I want to do this as I want to find out the minimizer of  trace$(f(X))$ , so I want to differentiate and find out the optimal $X$, i.e.,
$$\underset{X}{\min} \quad\mbox{Trace} \left( f(X) \right)$$

How do I find the derivative of $f$ with respect to $X$? I consulted the matrix cookbook but did not find the relevant results. I only found results pertaining to vectors but here the derivative is with respect to a matrix.
 A: $
\def\l{\left}
\def\r{\right}
\def\o{{\tt1}}
\def\p{\partial}
\def\lr#1{\l(#1\r)}
\def\trace#1{\operatorname{Tr}\lr{#1}}
\def\grad#1#2{\frac{\p #1}{\p #2}}
\def\c#1{\color{red}{#1}}
$Assume that
$A=A^H,E=B^H\;{\rm and}\;F=F^H\,$
which ensures that the trace is real-valued.

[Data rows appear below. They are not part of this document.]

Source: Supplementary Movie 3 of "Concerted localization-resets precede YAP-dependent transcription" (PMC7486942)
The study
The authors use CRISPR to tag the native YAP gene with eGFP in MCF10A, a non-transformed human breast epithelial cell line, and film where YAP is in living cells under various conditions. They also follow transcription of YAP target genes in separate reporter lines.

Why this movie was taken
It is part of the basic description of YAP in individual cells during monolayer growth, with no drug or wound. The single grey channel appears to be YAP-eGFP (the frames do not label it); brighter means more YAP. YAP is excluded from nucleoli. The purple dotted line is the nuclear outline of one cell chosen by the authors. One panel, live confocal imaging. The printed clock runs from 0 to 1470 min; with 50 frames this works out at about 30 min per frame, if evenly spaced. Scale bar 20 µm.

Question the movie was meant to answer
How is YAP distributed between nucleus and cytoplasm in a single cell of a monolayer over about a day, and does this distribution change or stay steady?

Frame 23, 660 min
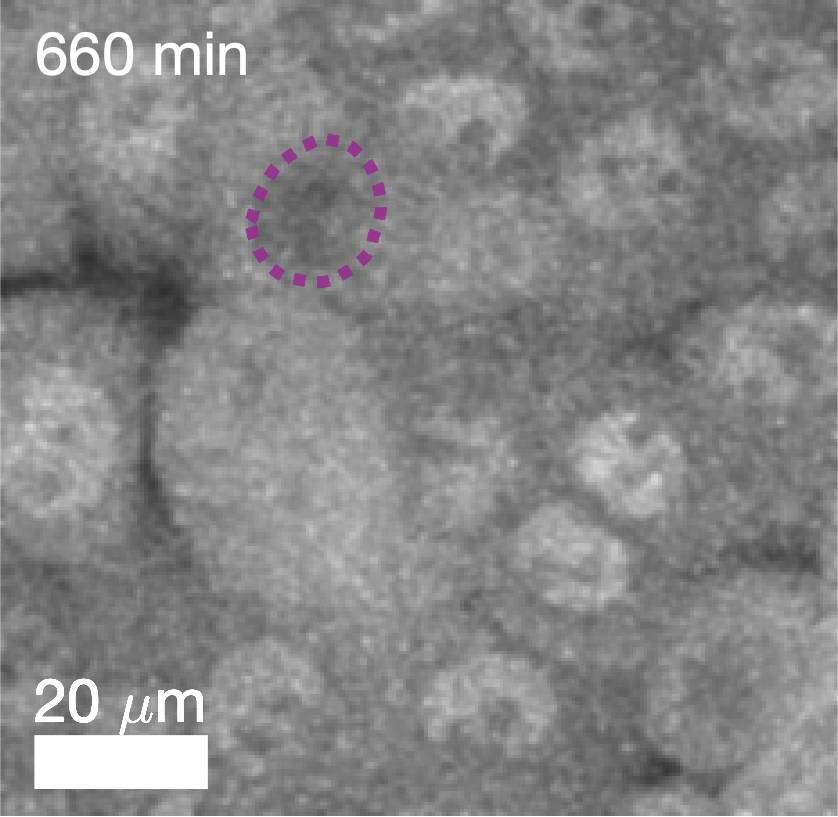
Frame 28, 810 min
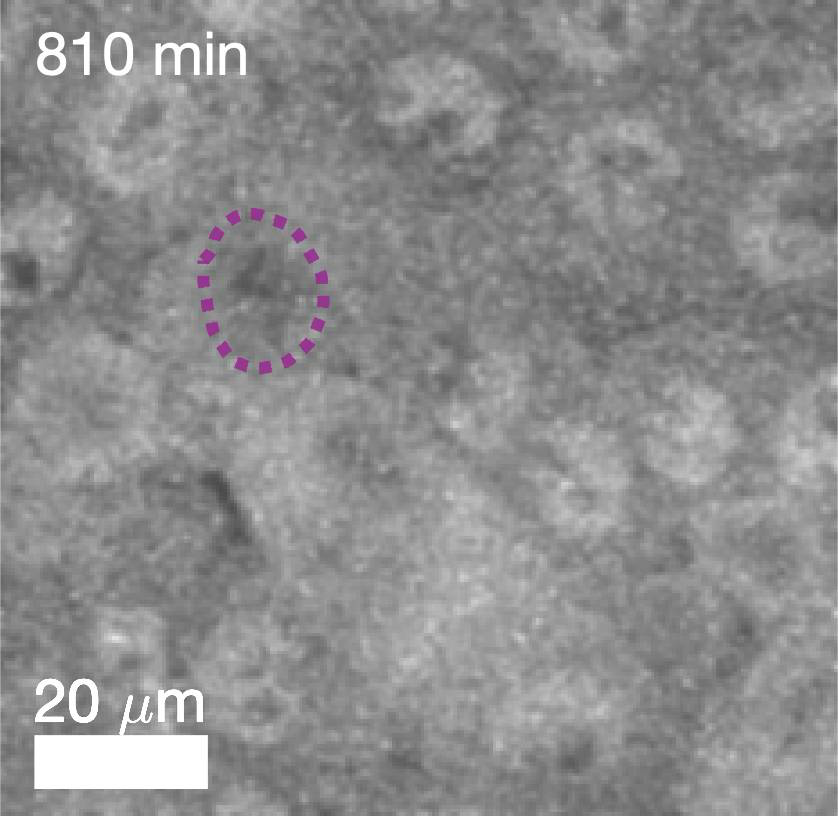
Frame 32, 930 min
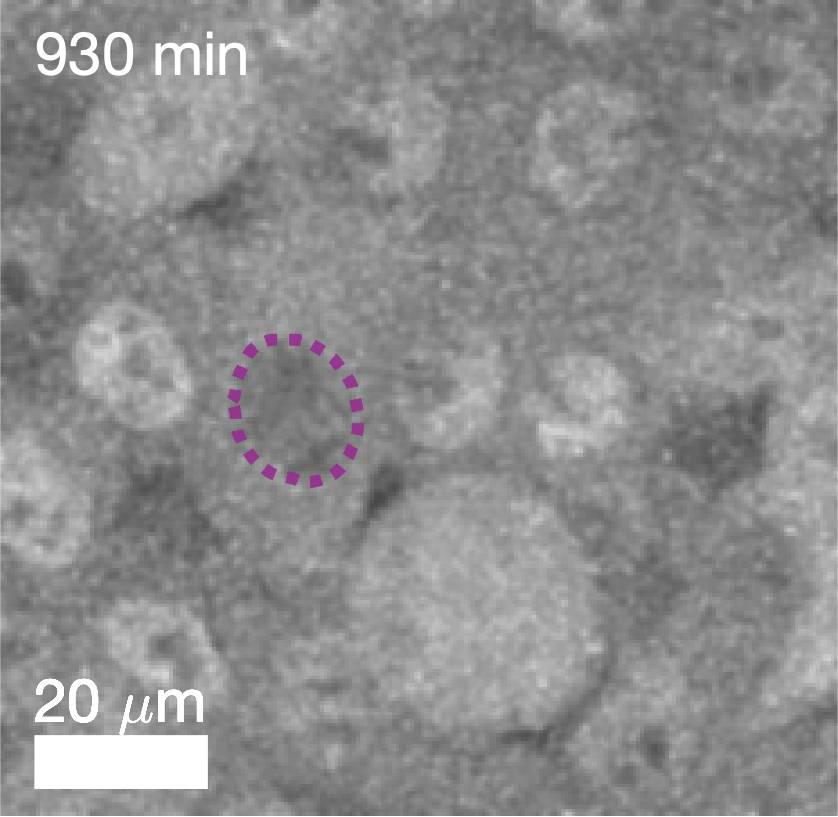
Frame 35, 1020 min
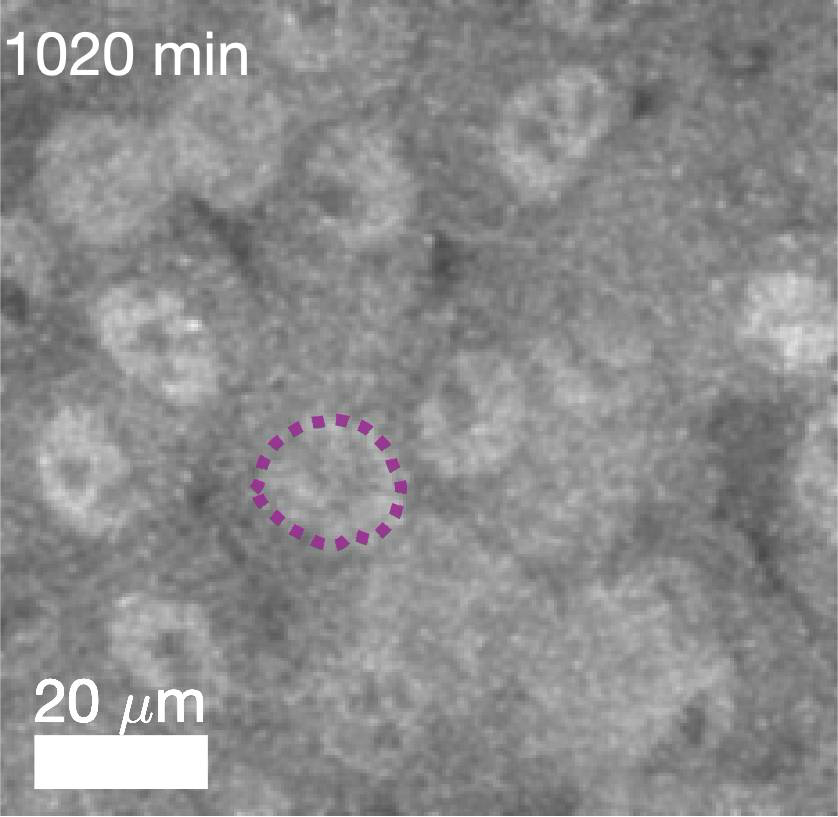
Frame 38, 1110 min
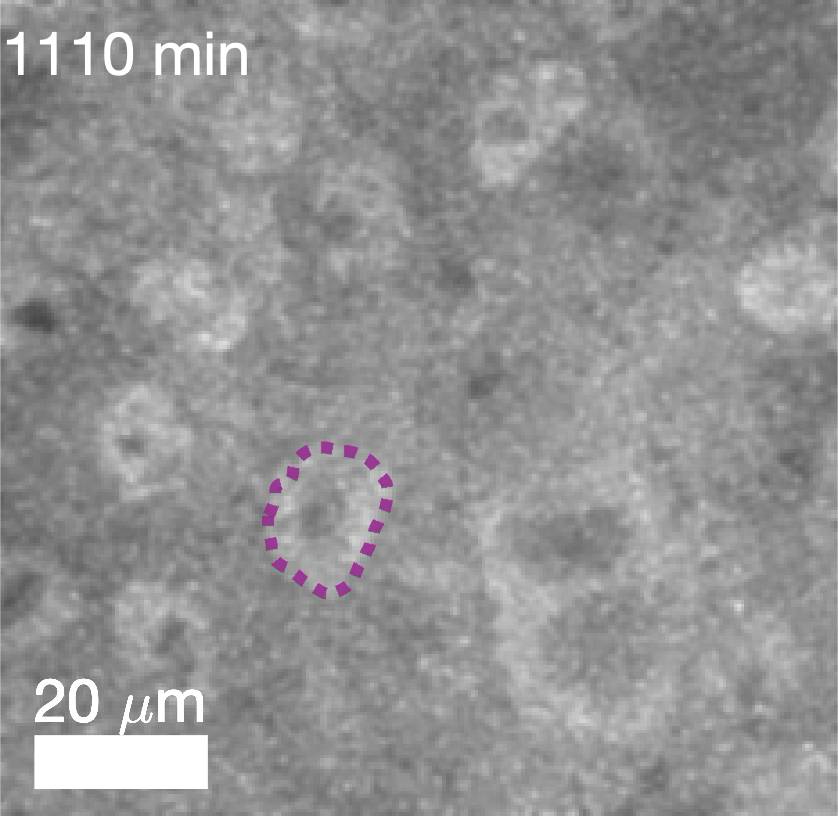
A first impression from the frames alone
A giant cell with two YAP-poor patches rounds up and again shows two YAP-poor regions in one bright cytoplasm. Seen: at 870-900 min the cell has two YAP-poor patches. At 930 min it is a sphere about 29 µm across, whereas rounded neighbours at 480 and 750 min are about 20-21 µm, which as spheres means nearly threefold volume. By 1080-1110 min two YAP-poor areas lie in a continuous bright cytoplasm without visible separation. Inference: a binucleate or tetraploid cell may have entered mitosis and failed cytokinesis, or it rounded temporarily. Established: tetraploidy and failed cytokinesis can activate LATS, which would fit YAP-poor nuclei, unlike the ordinary daughters here that rapidly refill.

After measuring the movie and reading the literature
A big two-nucleus cell rounds up, then flattens
One large, probably two-nucleus breast cell rounds up and afterwards two YAP-poor areas are seen in one bright body again, but without DNA or membrane labels it cannot be said that it tried to divide and failed, and one other cell with about four nuclei in the same study keeps YAP in them.

Stated first: the tests that would settle this (DNA and membrane labels, a z-stack, finer time steps, LATS inhibition) cannot be run on this movie, and everything below concerns one cell.

The first reader's main sightings hold up. At 870-900 min a large bright cell contains two YAP-poor patches (core/ring 0.81 and 0.90-0.93, against 0.99-1.04 in 8 of 8 patch-free spots). At 930 min it is a near-circular body about 1.37 times wider than two other rounded cells, or 2.6 times their volume if all were spheres; later frames give 2.1-2.2 with poor fits. At 1080-1140 min two patches lie in one bright body in 3 of 3 frames (0.78-0.94), the band between them as bright as the rim.

Less firm is that one cell does all this. At 1020 min the bright material is lobed, with a notch, and shifts about 16 µm; one patch is missing at 1050 min. Frames are 30 min apart, and borders between living cells are often invisible, so the missing dark line is weak evidence.

Two of two comparison spheres, at 480 and 750 min, are two cells one frame later. Three daughter nuclei reach 1.24-1.32 by 120-180 min, whereas the giant's patches are 0.80-0.94 at 150-210 min. Yet one of the three was 0.95 at 60 min, so the contrast is only suggestive. Fig. 3a hints at two groups of nucleoli in this cell before rounding. I favour an attempted mitosis that left one body (about 40%), over true division (30%), rounding without mitosis (25%) and artefact (5%).

The tetraploidy-LATS link is untested and not needed. The patches were YAP-poor before the event. The paper reports that crowding lowers nuclear YAP (text), though I did not measure crowding here. The outlined one-nucleus neighbour also turns YAP-poor. The one multinucleate cell measured elsewhere, in Movie 4, has YAP-rich nuclei (1.17-1.53 in 3 of 3), though it is spread at low density. A second, in crowded Movie 2, is YAP-poor like its neighbours.

I found no mention of binucleate cells in the paper's text, Figs 3 and 7, or supplement word searches; supplementary figure pages were not viewed. The nearest paper opened, PMC5349991, shows LATS2 phosphorylation after induced cytokinesis failure. What is left as new is at most one unlabelled cell whose YAP is seen before and after rounding.

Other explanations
1. Division into daughters (two, or tripolar), the 1080-1140 min pair being two daughters or one a neighbour: about 30%. For: lobes and notch at 1020 min, material spread wider than the sphere, borders often invisible. Against: no dip between patches; slow refilling. The two daughters of the 480-min sphere have N/C 1.09-1.13 at 30 min, 1.15-1.16 at 60 min and 1.24-1.32 at 120-150 min; one apparent daughter of the 750-min sphere has 0.95, 1.11 and 1.30 at 60, 120 and 180 min; the giant's patches are 0.85-0.94 at 150 min, 0.80-0.86 at 180 and 0.89-0.92 at 210. Only 3 daughters from 2 divisions, and the 0.95 shows that refilling varies. 
2. Transient rounding or bulging without mitosis in a crowded, layered sheet: about 25%. For: before 810 min the cell is a bright patch whose nuclei hardly show, so the section may simply miss them; other cells bulge with dark clefts (360-390 min). Against: nearly circular outline with no nucleus visible at 930-960 min. 
3. Focus or section artefact creating the patches: about 5%. Contrast is outside the null (8 of 8 null spots 0.99 or above), apart from the shallow 0.93-0.94 patches; field median changes smoothly. 
Tetraploidy-LATS as the cause of YAP-poor nuclei: 5-10%, untested.

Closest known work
Nearest paper opened: PMC5349991: citron kinase depletion causes cytokinesis failure and LATS2 phosphorylation in hTERT-RPE1, but not in HeLa or HCT116; it credits an earlier paper (its ref. 34) for the general finding. Same proposed link; differs in being induced, by western blot, with no live YAP. 
PMC7486942 (source, opened): normal mitotic YAP reset and density-driven exclusion; no binucleate case found. 
PMC6650394 (opened): giant colorectal cancer cells with nuclear YAP, the opposite localisation; different cells and condition. 
PMC5355243 (abstract only): live imaging of divisions of binucleate cells after asbestos; no YAP in the abstract. 
PMC2669054 (abstract only): multinucleation followed by acytokinetic division in a tumour line. 
PMC8767199 (abstract only): mitotic reset of YAP in live mouse embryos. 
LEFT AS NEW: at most one unlabelled MCF10A cell in which live YAP is seen before and after a rounding. I found no such record in 7 searches of the open literature.

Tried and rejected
A chromosome-shaped YAP hole in the sphere: smoothed interior minimum/mean 0.88-0.94 in the giant (3 frames) and 0.92 in 2 of 2 neighbours that divide, so it cannot test mitosis. No dark line between the patches as proof of one cytoplasm: too weak. Absolute microns: scale-bar conflict with Fig. 3a. Slow refilling as proof against normal division: 1 of 3 daughters was also slow at first. A third bright nucleus at 510 min (N/C 1.28), counted as a daughter in my first draft, was removed because a nucleus was probably already there at 480 min. Frame duplication: none; adjacent-frame correlations 0.44-0.72.

$\big($NB: This implies that
$\,A^*=A^T\;{\rm and}\;E^*=B^T\big)$
Let's also introduce a colon as a convenient product notation for the trace
$$\eqalign{
A:B &= \sum_{i=1}^m\sum_{j=1}^n A_{ij}B_{ij} \;=\; \trace{AB^T} \\
}$$
Use colon products to rewrite the objective function,
then calculate its differential and gradient.
$$\eqalign{
\phi &= X:\lr{AX^H}^T - X:B^T - B^H:\lr{X^H}^T + \trace{F} \\
d\phi &= dX:\lr{X^*A^*} - dX:B^T \\
\grad{\phi}{X} &= \lr{X^*A^* - B^T} \;=\; \lr{XA-E}^* \\
}$$
Setting the gradient to zero yields an optimal solution of $\;X=EA^{-1}$
Notice that during the differentiation process, $X$ and $X^H$ are treated as independent variables. This is called Wirtinger differentiation (aka the $\,\mathbb{CR}\,$- Calculus).
If you calculate the gradient wrt $X^H$ instead, you will find that
$$\eqalign{
\grad{\phi}{X^H} &= \lr{XA-E}^T \\
}$$
and the optimal solution is the same.
A: Since there's some debate about what question you intended, I'm going to address the real situation, as it is less complicated.
You want to compute $\dfrac{\partial F}{\partial X}Y$, i.e., the directional derivative in direction $Y$ (which is another matrix). This is the best way to handle the derivative as a linear map when the inputs are matrices. I'm going to write $^\top$ for the transpose.
We have
\begin{align*}
\frac{\partial f}{\partial X}Y &= \lim_{t\to 0} \frac{F(X+tY)-F(X)}t  \\
&= \lim_{t\to 0}\frac1t \big((X+tY)A(X+tY)^\top - (X+tY)B - E(X+tY)^\top+F-XAX^\top+XB +EX^\top - F\big) \\
&= \lim_{t\to 0} \frac{tYAX^\top + tXAY^\top + t^2YAY^\top - tYB-tEY^\top}t \\
&= YAX^\top + XAY^\top - YB - EY^\top.
\end{align*}
Note that there is no more concise formula, as the answer involves both $Y$ and $Y^\top$.